Так или иначе, на данный момент значение имело не взаимное расположение звезд, а мигающая красная точка, обозначавшая импеллерный след. Протянувшаяся от красной бусинки проекция вектора пересекала орбиту Аида.
– Пока все идет, как должно, – сказала Бенсон, пока Хонор всматривалась в детали. – Они находятся в системе уже двадцать одну минуту и ответили на наш запрос, – (она сверилась с записью), – девять минут и двадцать одну секунду назад. Через пятнадцать секунд после этого они должны были получить наше подтверждение. Курс у них прежний, на пересечение с орбитой Аида. Если он не изменится, они достигнут точки разворота через сто тринадцать минут.
– Хорошо, – пробормотала Хонор, задержав взгляд на голосфере еще на долю секунды, после чего отвернулась и, перейдя к главной консоли поста связи, остановилась позади коммандера Филипс и Скотти Тремэйна. Горацио Харкнесс сидел сбоку, вместе с двумя помогавшими ему электронщиками. Глядя в два дисплея одновременно, Харкнесс, не поворачиваясь, разговаривал с Тремэйном.
– Думаю, сэр, для следующего сеанса связи можно запустить «гражданина коммандера Рагман», – сказал он, сосредоточившись настолько, что начисто позабыл привычный диалект «нижней палубы».
– Идея мне нравится, – ответил Тремэйн.
Харкнесс хмыкнул и повернулся к помощнику.
– Проверь, может ли компьютер заставить ее чуть-чуть улыбнуться. Главное, не перестарайся. И брось ее мне на «тройку», как только сделаешь.
– Уже делаю, главстаршина, – отозвался электронщик.
– Кто к нам прилетел? – спросила Хонор, снова повернувшись к Бенсон.
– Согласно первому докладу, это тяжелый крейсер БГБ «Крашнарк», прибыл с новой партией заключенных. Я выудила его характеристики из базы данных. Он относится к их новому классу – «Марс». Если я все поняла верно, это серьезный противник.

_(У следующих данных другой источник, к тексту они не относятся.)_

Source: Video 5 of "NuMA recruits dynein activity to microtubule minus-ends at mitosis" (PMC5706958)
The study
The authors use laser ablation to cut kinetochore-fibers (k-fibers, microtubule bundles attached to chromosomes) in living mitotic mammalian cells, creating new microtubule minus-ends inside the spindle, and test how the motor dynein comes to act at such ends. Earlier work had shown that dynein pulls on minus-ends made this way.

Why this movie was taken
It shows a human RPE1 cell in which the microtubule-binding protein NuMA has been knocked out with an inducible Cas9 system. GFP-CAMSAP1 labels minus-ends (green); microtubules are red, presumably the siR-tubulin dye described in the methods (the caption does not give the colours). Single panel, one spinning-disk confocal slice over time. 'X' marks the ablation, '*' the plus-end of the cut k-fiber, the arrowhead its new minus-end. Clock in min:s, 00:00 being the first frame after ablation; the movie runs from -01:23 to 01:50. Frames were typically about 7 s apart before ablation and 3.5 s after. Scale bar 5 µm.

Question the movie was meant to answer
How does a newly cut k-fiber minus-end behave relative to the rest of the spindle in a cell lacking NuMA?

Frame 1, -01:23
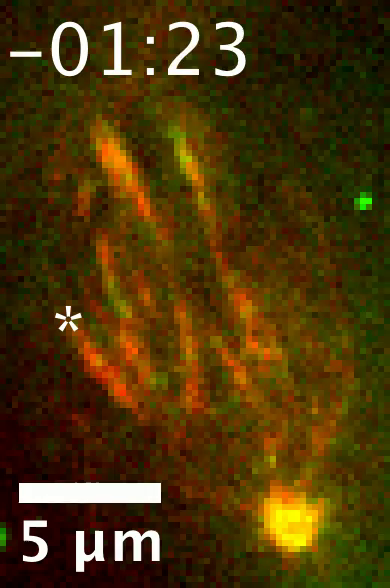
The spindle in this mitotic RPE1 cell is built from k-fibers, microtubule bundles with plus-ends held at kinetochores and minus-ends normally gathered toward a pole. In mammalian spindles, dynein carries minus-ends along neighbouring microtubules toward the pole, a pull that keeps poles focused and can reel in minus-ends created by a cut. NuMA binds both microtubules and dynein-dynactin, so it could link the motor to these ends. Severing a k-fiber in a NuMA-knockout cell tests whether a fresh minus-end is still pulled poleward, with GFP-CAMSAP1, which recognises exposed minus-ends, reporting where that end is.

No cut has been made yet. The target k-fiber, its plus-end marked by the asterisk, runs along the spindle's flank as an intact bundle about 4 µm long in this slice. Tubulin and CAMSAP1 coincide in one compact, intense focus, probably a centrosome with clustered minus-ends. Several k-fibers, including the target, fade out micrometres short of it, and weaker CAMSAP1 signal lies along some bundles. That would fit poor minus-end focusing without NuMA, but a single confocal slice also loses fibers that tilt out of plane, so this frame alone cannot show that they are detached. Chromosomes are unlabelled, so kinetochore attachment is inferred.

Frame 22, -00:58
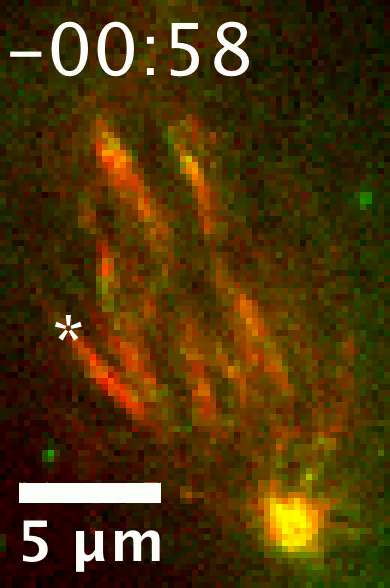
The uncut spindle holds its overall organisation over these 25 s, giving a baseline for the cut. The target k-fiber remains one continuous bundle. Its visible ends shift by only a few tenths of a micrometre, roughly poleward, while the centrosome-like focus stays nearly still. Small kinetochore movements or a slight tilt of the bundle could explain that, so it is not clear evidence of a pull.

The target's poleward end still fades out micrometres short of the focus, as do several inner bundles. This persistence makes a momentary focal wobble less likely, but a fiber steadily tilted out of the slice would look the same. Inside the spindle, a bent, branched-looking bundle now appears straighter, probably as neighbouring fibers slide, pivot or change depth.

CAMSAP1 marks no strong, stable cap on the target's poleward end, so a distinct spot after ablation would be informative about the new minus-end.

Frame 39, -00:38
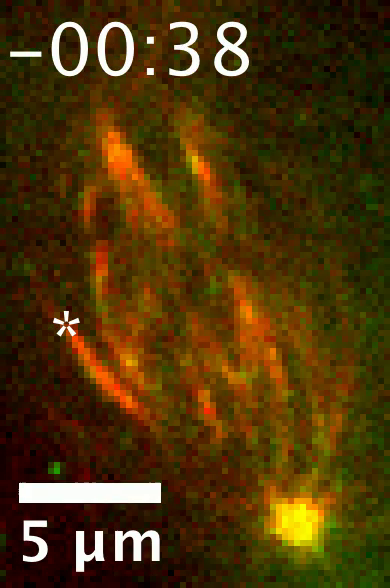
The spindle is still uncut and stays close to mechanical balance. The target k-fiber remains continuous, and its plus-end and the centrosome-like focus each move only about 0.2 µm. The slight poleward drift seen earlier does not continue, so it was probably ordinary jitter rather than the start of a pull.

The target now bows gently outward, and its faint inner end curves toward the spindle interior. A bent bundle implies forces or constraints at more than one place along it, perhaps links to neighbouring microtubules plus its kinetochore attachment, although a change in tilt could also expose more of an already curved fiber.

On the opposite side of the half-spindle, faint microtubule strands now join the long bundles to the focus. Some apparent gaps near the pole are therefore thin or out-of-plane connections, so a fiber that fades short of the focus is not necessarily detached. CAMSAP1 still forms no persistent spot at the target's poleward end.

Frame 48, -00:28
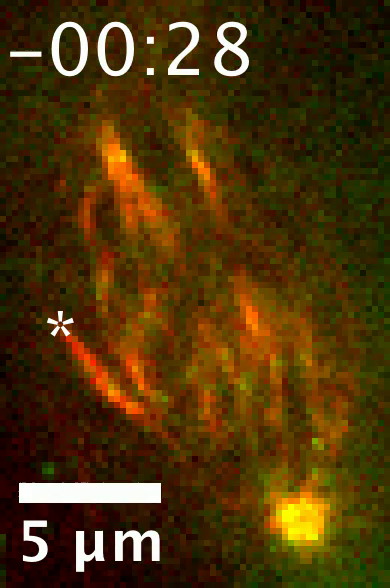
The spindle is still uncut. Its interior bundles rearrange over about 10 s while its overall frame holds: the target's plus-end shifts outward by about 0.2 µm and the centrosome-like focus moves even less. This small reversal of the earlier poleward drift fits kinetochore jitter, with no sustained pull on the target.

The target stays bowed, and a faint strand now continues about 1.5 µm past its bright segment, roughly toward the focus. The k-fiber therefore probably thins or tilts out of the slice rather than ending where it fades. Just inside it, a neighbouring bundle sharpens and converges on the target's poleward part, a possible site for crosslinks or for a motor to grip it, though proximity does not show a link.

Deeper bundles and the strands reaching the focus become fainter and more diffuse, through turnover or movement in depth, and the CAMSAP1 specks among them do not persist between frames. One CAMSAP1 patch does persist: it has marked the poleward part of a short bundle on the target's flank, nearer the chromosomes, since the recording began, and may be a cluster of exposed minus-ends.

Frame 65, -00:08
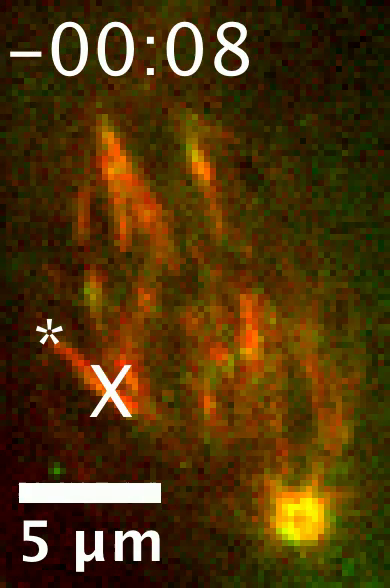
The spindle is about to be cut, or is just being cut: the X marks the ablation site on the target k-fiber, and the next clock zero is the first frame after the cut. The fiber shows signal on both sides of the X, but the marker hides the crucial stretch, so severing cannot be judged yet. A cut here would leave a stub of roughly 2.5 to 3 µm still attached to its kinetochore.

The target's plus-end has moved about 0.5 µm over 20 s, mainly sideways, away from the spindle interior. This is larger than the earlier jitter but is not poleward. The neighbouring inner bundle now meets the target around the X, probably by pivoting or being drawn together, so the new minus-end may form right beside microtubules a motor could walk on. The same closeness means the laser may also hit that neighbour.

The CAMSAP1 patch on the short flank bundle stays at its poleward part, as expected if that bundle's minus-ends lie exposed short of the pole.

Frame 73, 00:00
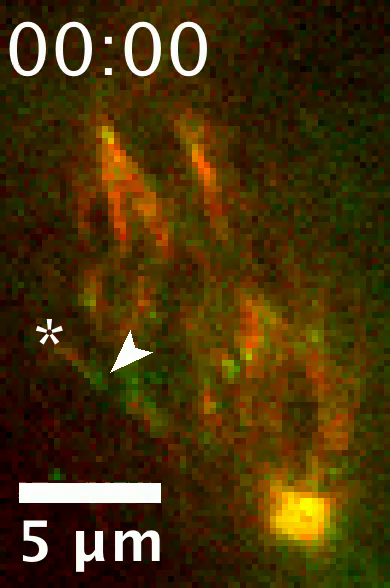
The target k-fiber appears to have been severed. A stub of roughly 2 to 2.5 µm remains from its plus-end to the new minus-end at the arrowhead, followed by a tubulin gap of about 1.5 µm before the next strand on the poleward side. Tubulin signal drops sharply along the stub and that strand, and in the neighbouring bundle that met them, while the rest of the spindle persists. The laser probably bleached dye around the cut and may have cut or damaged that neighbour too, so the dimming alone does not measure microtubule loss, and the poleward strand could be the target's remnant, the neighbour, or both.

Faint CAMSAP1 sits near the stub's inner tip, consistent with early binding to exposed minus-ends, but diffuse signal across the gap and on the poleward strand, where the cut creates plus-ends, makes this provisional. Part of it may simply be unmasked by the tubulin loss.

The stub keeps its place and angle, and the pole barely moves. The cut therefore causes no obvious immediate recoil, and whether the minus-end will be pulled poleward is still open.

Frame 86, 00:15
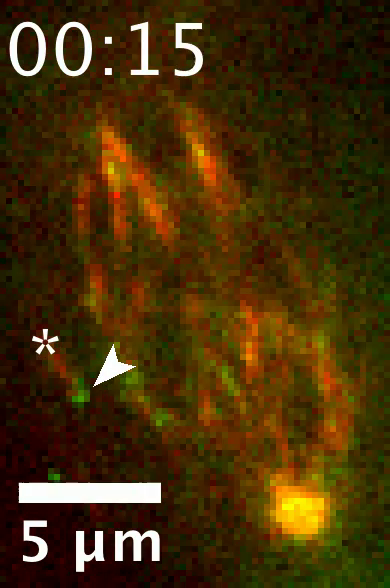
The severed k-fiber now exposes a clear minus-end, and that end is not being pulled poleward. CAMSAP1 condenses into a distinct spot at the stub's inner tip by 00:05 and stays there, turning the earlier provisional signal into good evidence for a true cut with free minus-ends.

The stub pivots about its plus-end by roughly 15-20°. Its minus-end moves just under 1 µm outward, away from the spindle body, while the plus-end shifts only about 0.4 µm and the pole barely moves. The tip therefore gets no closer to the pole, and its gap from the poleward strand widens. An outward movement like this does not itself need loss of NuMA: in HeLa and PtK1 cells, cutting an outer k-fiber releases compression in the bent bundle, which straightens and moves its kinetochores outward for about 11 s before they return (PMC4728446). Loss of an inner crosslink could add to it. In control cells dynein then carries such stubs poleward, but 15 s is too short to exclude a delayed pull.

The poleward strand persists with CAMSAP1 spots near both of its ends. New plus-ends usually depolymerise quickly after such a cut (PMC10348741), so its survival and its outer CAMSAP1 spot suggest that it belongs at least partly to the overlapping neighbour.

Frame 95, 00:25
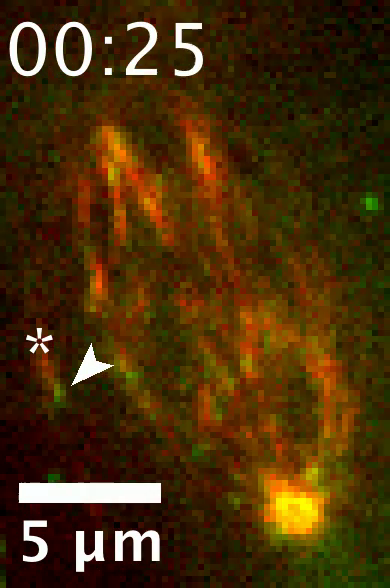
The severed k-fiber keeps swinging away from the spindle, so its minus-end still shows no poleward transport. The CAMSAP1-marked tip moves outward by about 0.35 µm in each 5 s step, while the plus-end and pole each shift only about 0.2 µm. The stub rotates roughly another 10-15°, and its tip ends up about 0.5 µm farther from the pole. Continued rotation about the kinetochore fits a fiber without an effective inward tether, probably pushed by residual torque or kinetochore movement. Without NuMA, dynein may not be recruited effectively to this end, but dynein is not imaged here and the swing may also have carried the tip beyond reach of neighbouring microtubules.

The tip's CAMSAP1 spot dims but persists, so the minus-end probably remains exposed; focus change or bleaching could explain the loss.

Tubulin reappears along the strand on the poleward side of the cut, which now extends farther toward the chromosomes. Its inner CAMSAP1 spot fades and the outer one lies along the strand, so neither firmly marks an end. A severed remnant should shrink from its new plus-end, so this is more likely the bleached neighbouring bundle regaining dye or coming into focus.

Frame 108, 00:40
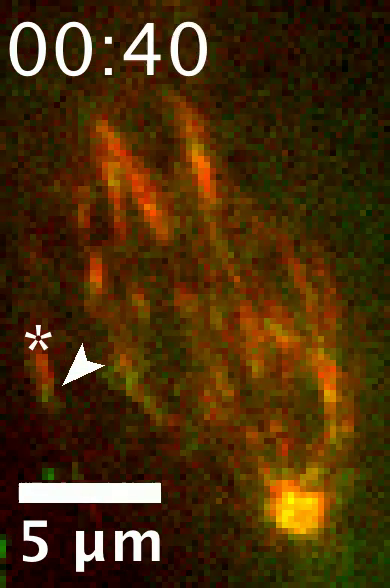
The severed k-fiber is settling into its new position, and nothing is reeling its minus-end back toward the pole. The CAMSAP1-marked tip still drifts outward, but by only about 0.35 µm over 15 s, with steps that shrink toward zero. The stub has rotated about another 10° around its plus-end, which stays within about 0.1 µm of its earlier place. A swing that slows like this fits a bundle relaxing after loss of its inner anchor, with kinetochore stiffness and viscous drag probably bringing it to rest. A motor walking the tip along a neighbouring track should instead carry it inward, and the tip is now slightly farther from the pole.

The stub remains about 2 µm long and keeps weak CAMSAP1 at its tip, so the exposed end shows no obvious net shortening. Its tubulin signal looks slightly stronger, perhaps from refocusing or dye recovery. The gap of more than 2 µm to the remnant strand may itself now limit any capture by dynein.

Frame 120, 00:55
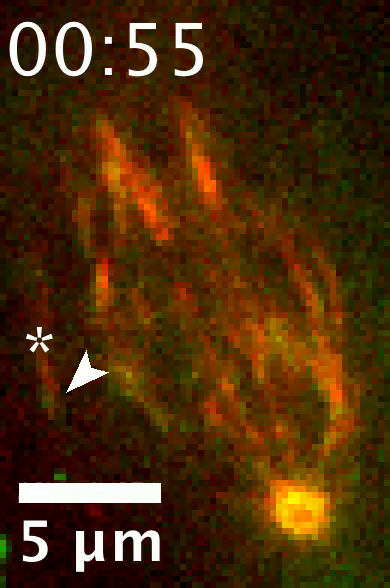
The severed k-fiber has essentially stopped swinging, and its minus-end is still not being transported poleward almost a minute after the cut. The stub keeps its angle to within a few degrees. Its tip shifts by roughly 0.3-0.4 µm, mostly along the stub's own axis, while the plus-end and pole each move only about 0.1 µm. This brings the tip marginally nearer the pole, but a change that small in a fading bundle is within positional uncertainty and falls well short of sustained reeling-in.

CAMSAP1 forms a compact spot at the tip again at 00:45, then dims along with the stub's tubulin by 00:55. The minus-end therefore remained exposed at least until then, and the joint fading probably reflects tilt out of the slice or bleaching more than selective CAMSAP1 release. The stub shows no clear shortening.

The remnant strand stays about 2.5 µm away, with no visible bundle bridging the gap. Weak dynein recruitment without NuMA fits this, but lack of a nearby track could now contribute too.

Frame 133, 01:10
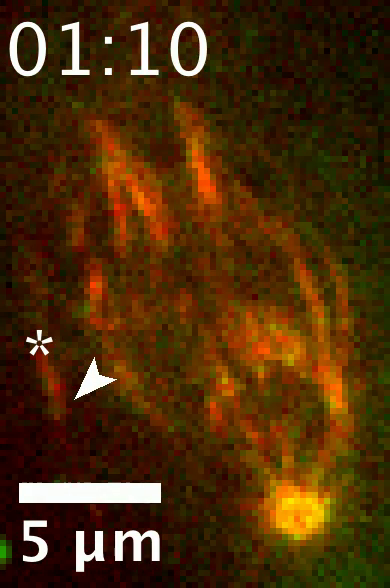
The severed k-fiber is still not reeled in, but its outward swing has partly reversed. The stub turns back toward the spindle by somewhat under 10° and its tip moves inward about 0.4 µm between 00:55 and 01:10, while the plus-end and pole shift only about 0.1 µm. The tip is thus about 0.4 µm nearer the pole, the first measurable inward movement. A pivot this small is probably kinetochore rotation or a wobble of a loosely held bundle; a weak or intermittent pull is possible, but sustained dynein transport should carry the tip steadily farther.

The distance from the plus-end to the tip rises by about 0.3 µm, so growth at the kinetochore may be pushing the minus-end along, although a change of tilt would look the same. The stub's tubulin is sharper, so the earlier fading was largely focus, not depolymerization. CAMSAP1 is no longer distinct at the tip, through bleaching, noise or release, so the end is now traced mainly by tubulin.

The strand on the poleward side of the cut is faintly continuous with the short uncut bundle on the same flank, so it is at least partly an intact neighbour. It remains about 2.5 µm from the tip, with no visible bridge.

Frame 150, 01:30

– Так и есть, – тихо подтвердила Хонор, вспомнив смертельную ловушку, и правый уголок ее рта приподнялся в почти незаметной улыбке.
К кораблям класса «Марс» у нее имелся свой счет, а принадлежность «Крашнарка» к флоту БГБ сулила ей еще большее удовольствие.
«Только не спеши, Хонор, – напоминала она себе. – Не торопись, а то все испортишь!»
– Коммандер Филипс, а раньше «Крашнарк» здесь бывал?
– Нет, мэм, – тут же ответила Филипс – Я прошерстила все файлы: корабль в систему не заходил. Гражданка капитан Пангборн и ее офицер связи к Церберу не летали. За весь экипаж не поручусь, но все, кто на вахте, прибывают сюда впервые.
– Превосходно, – пробормотала Хонор. – Быстро вы с этим разобрались, коммандер. Спасибо.
– Рада стараться, – искренне ответила Филипс.
Хонор улыбнулась ей и снова обратилась к Бенсон:
– Если они все новички, физиономия «коммандера Рагман» нам, пожалуй, не понадобится. Раз они все равно никого из здешнего персонала не знают, давайте вернем фантома Харкнесса обратно в компьютер и заменим живым человеком. Кто у нас мог бы притвориться хевом?
– Зачем притворяться, леди Хонор, если у вас есть я? – послышался чей-то тихий голос.
Харрингтон в удивлении обернулась. Кривовато улыбаясь, к ней шел Уорнер Кэслет, оторвавшийся, наконец, от стены, которую он все это время подпирал.
– Уверены, Уорнер? – спокойно спросила она еще тише, чувствуя, что все присутствующие напряглись, борясь с неистовым желанием обернуться и посмотреть на них с Кэслетом.
– Так точно, мэм, – ответил он, невозмутимо встретившись взглядом с ее единственным зрячим глазом.
Спокойствие его было во многом напускным, но говорил он с уверенностью, какой не проявлял, пожалуй, со времени прибытия на Аид.